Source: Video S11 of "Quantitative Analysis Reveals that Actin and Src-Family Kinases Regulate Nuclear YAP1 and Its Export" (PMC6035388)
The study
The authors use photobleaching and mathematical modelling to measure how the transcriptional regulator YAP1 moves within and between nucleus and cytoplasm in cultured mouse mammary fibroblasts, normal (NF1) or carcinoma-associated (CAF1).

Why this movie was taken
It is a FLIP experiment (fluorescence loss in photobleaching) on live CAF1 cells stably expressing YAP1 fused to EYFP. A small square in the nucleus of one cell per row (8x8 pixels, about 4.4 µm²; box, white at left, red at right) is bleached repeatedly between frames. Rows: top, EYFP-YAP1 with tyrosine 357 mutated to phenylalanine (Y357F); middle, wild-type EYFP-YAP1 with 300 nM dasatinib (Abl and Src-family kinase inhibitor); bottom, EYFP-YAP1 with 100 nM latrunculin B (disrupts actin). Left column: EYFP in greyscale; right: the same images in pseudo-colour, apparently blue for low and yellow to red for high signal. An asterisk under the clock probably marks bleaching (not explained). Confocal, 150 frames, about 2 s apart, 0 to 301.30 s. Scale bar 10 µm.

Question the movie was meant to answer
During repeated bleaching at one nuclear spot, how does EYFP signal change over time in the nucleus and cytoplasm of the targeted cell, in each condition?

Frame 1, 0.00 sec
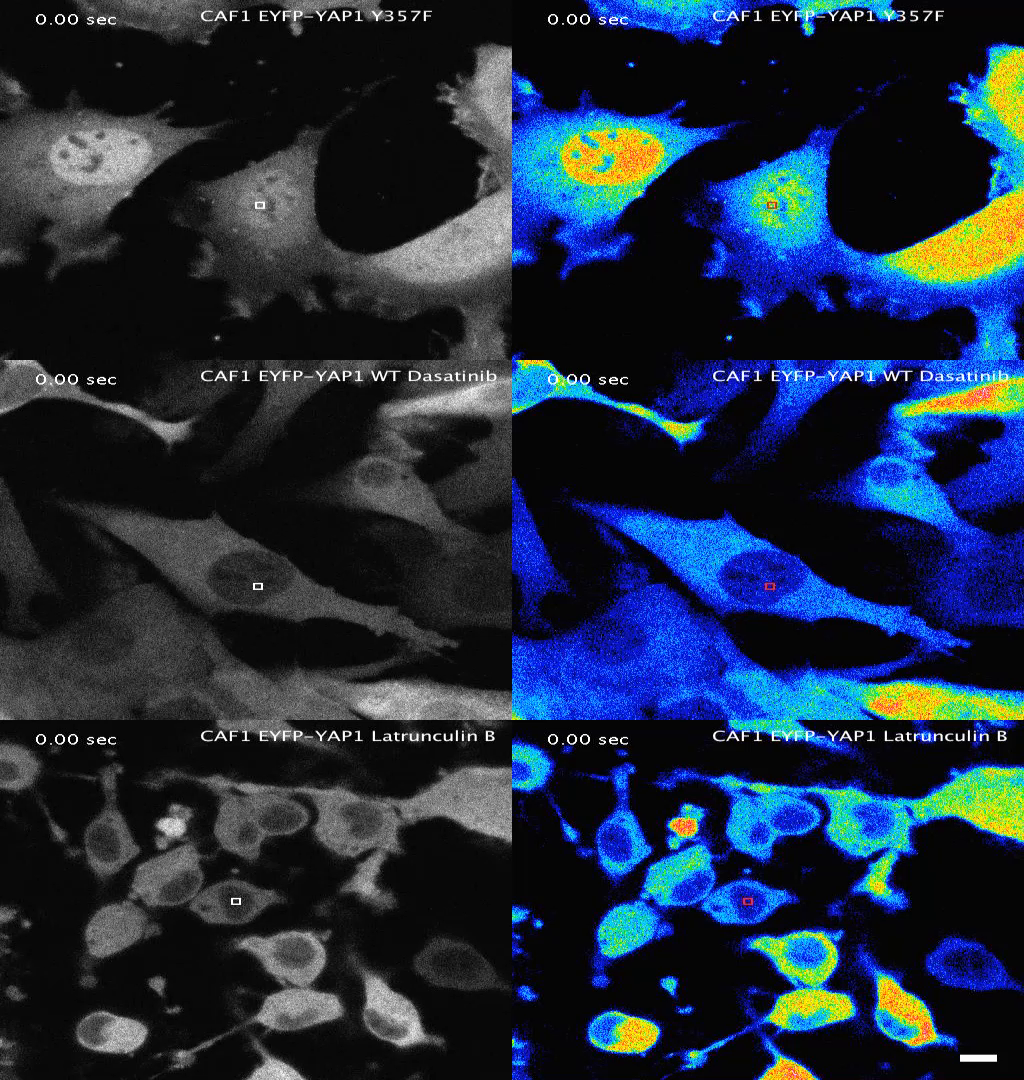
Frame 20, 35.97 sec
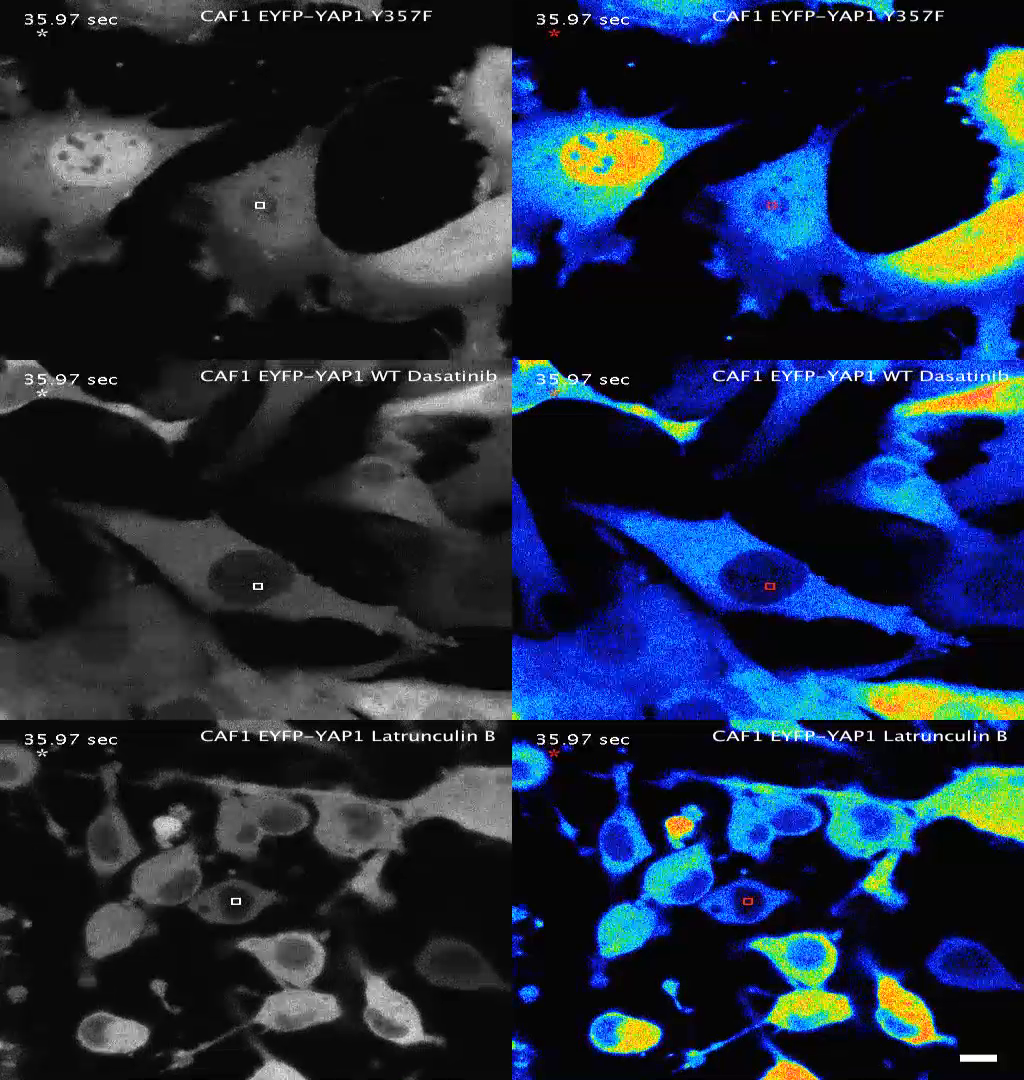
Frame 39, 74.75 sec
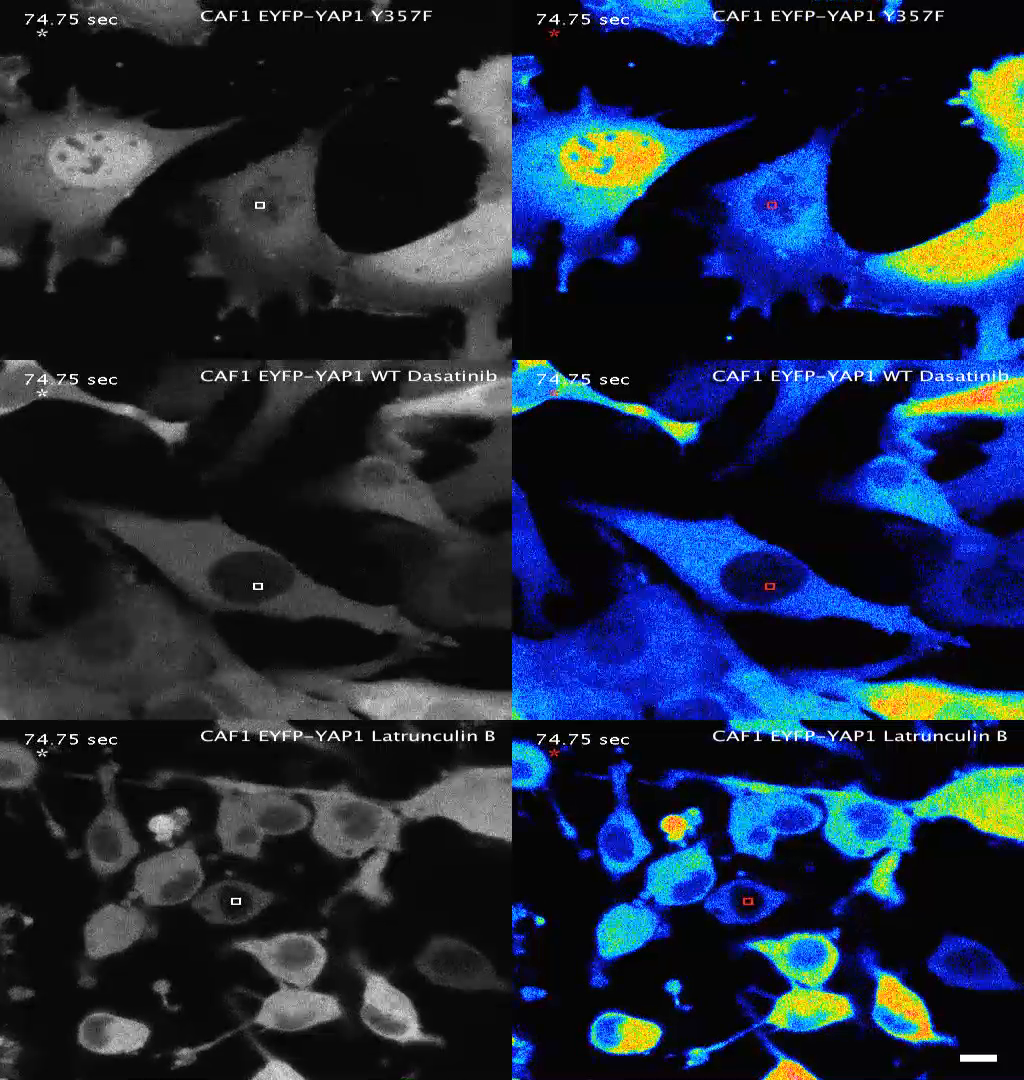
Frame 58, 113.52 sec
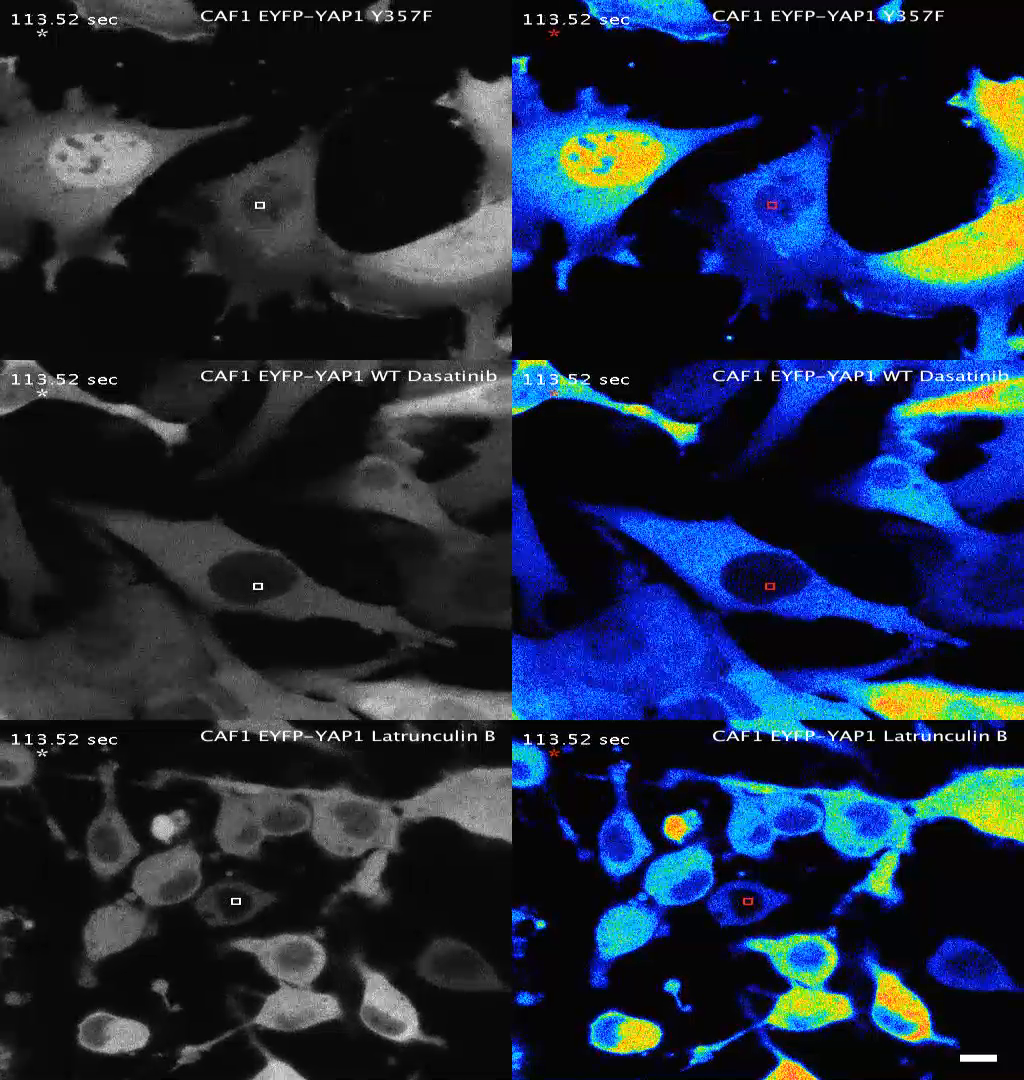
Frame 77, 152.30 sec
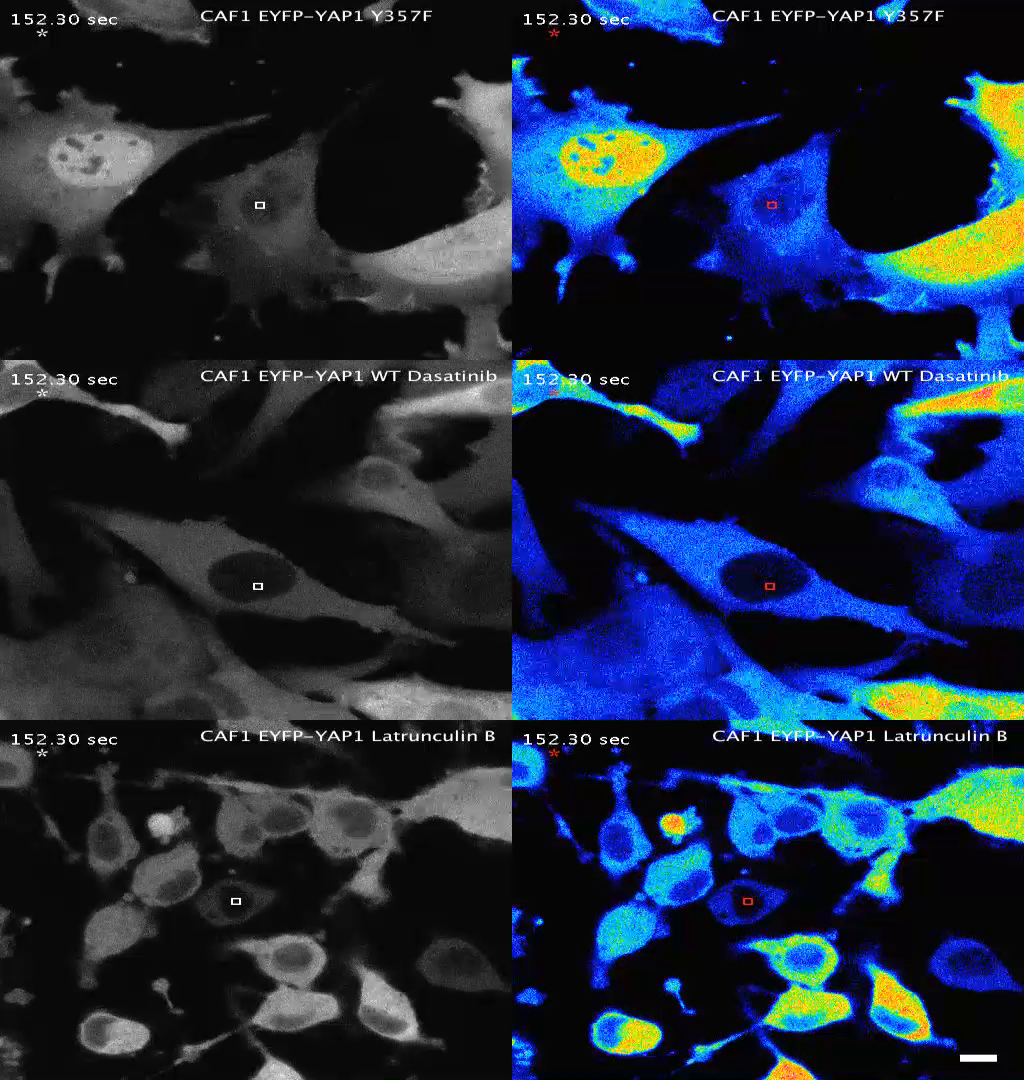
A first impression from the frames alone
The depth and pace of nuclear draining may argue against fast export in the dasatinib cell. Frames and notes: the dasatinib nucleus takes longest to reach half its start (about 85 s, against 73 s for Y357F and 46 s for latrunculin), settles at about a fifth of its cytoplasm, and that cytoplasm keeps about 74%. Established kinetics: in a well-mixed two-pool model, the nucleus-to-cytoplasm ratio starts near import/export and tends toward import/(export + bleaching). Export that rescues molecules before bleaching should therefore keep the ratio near its start. Inference: the clear further fall in ratio suggests that bleaching outpaces export here, favouring low import flux or cytoplasmic retention. The notes gave fast export equal weight, so this is a usable discriminator. Bleach efficiency, nuclear volume, background and focus could each overturn it.

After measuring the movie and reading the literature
One dasatinib cell's nucleus exchanges YAP1 slowly
In the one dasatinib-treated cell shown (1 of 1), bleaching removes glowing YAP1 from the nucleus faster than the cell exports it, and its fitted export is about as slow as in the one untreated carcinoma-associated fibroblast shown; the paper's 30 treated cells export faster on average, so this is probably just a slow-exchanging individual.

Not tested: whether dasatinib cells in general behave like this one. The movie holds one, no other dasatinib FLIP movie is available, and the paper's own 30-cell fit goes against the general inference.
○ ○ ○ ○ ○
• _How to complete this task_
Retype only the lines above from the one with "Frame 20, 35.97 sec" through the one with "Frame 77, 152.30 sec", exactly and with both ends. Images stay out.

• _Output for this exercise_
Frame 20, 35.97 sec
Frame 39, 74.75 sec
Frame 58, 113.52 sec
Frame 77, 152.30 sec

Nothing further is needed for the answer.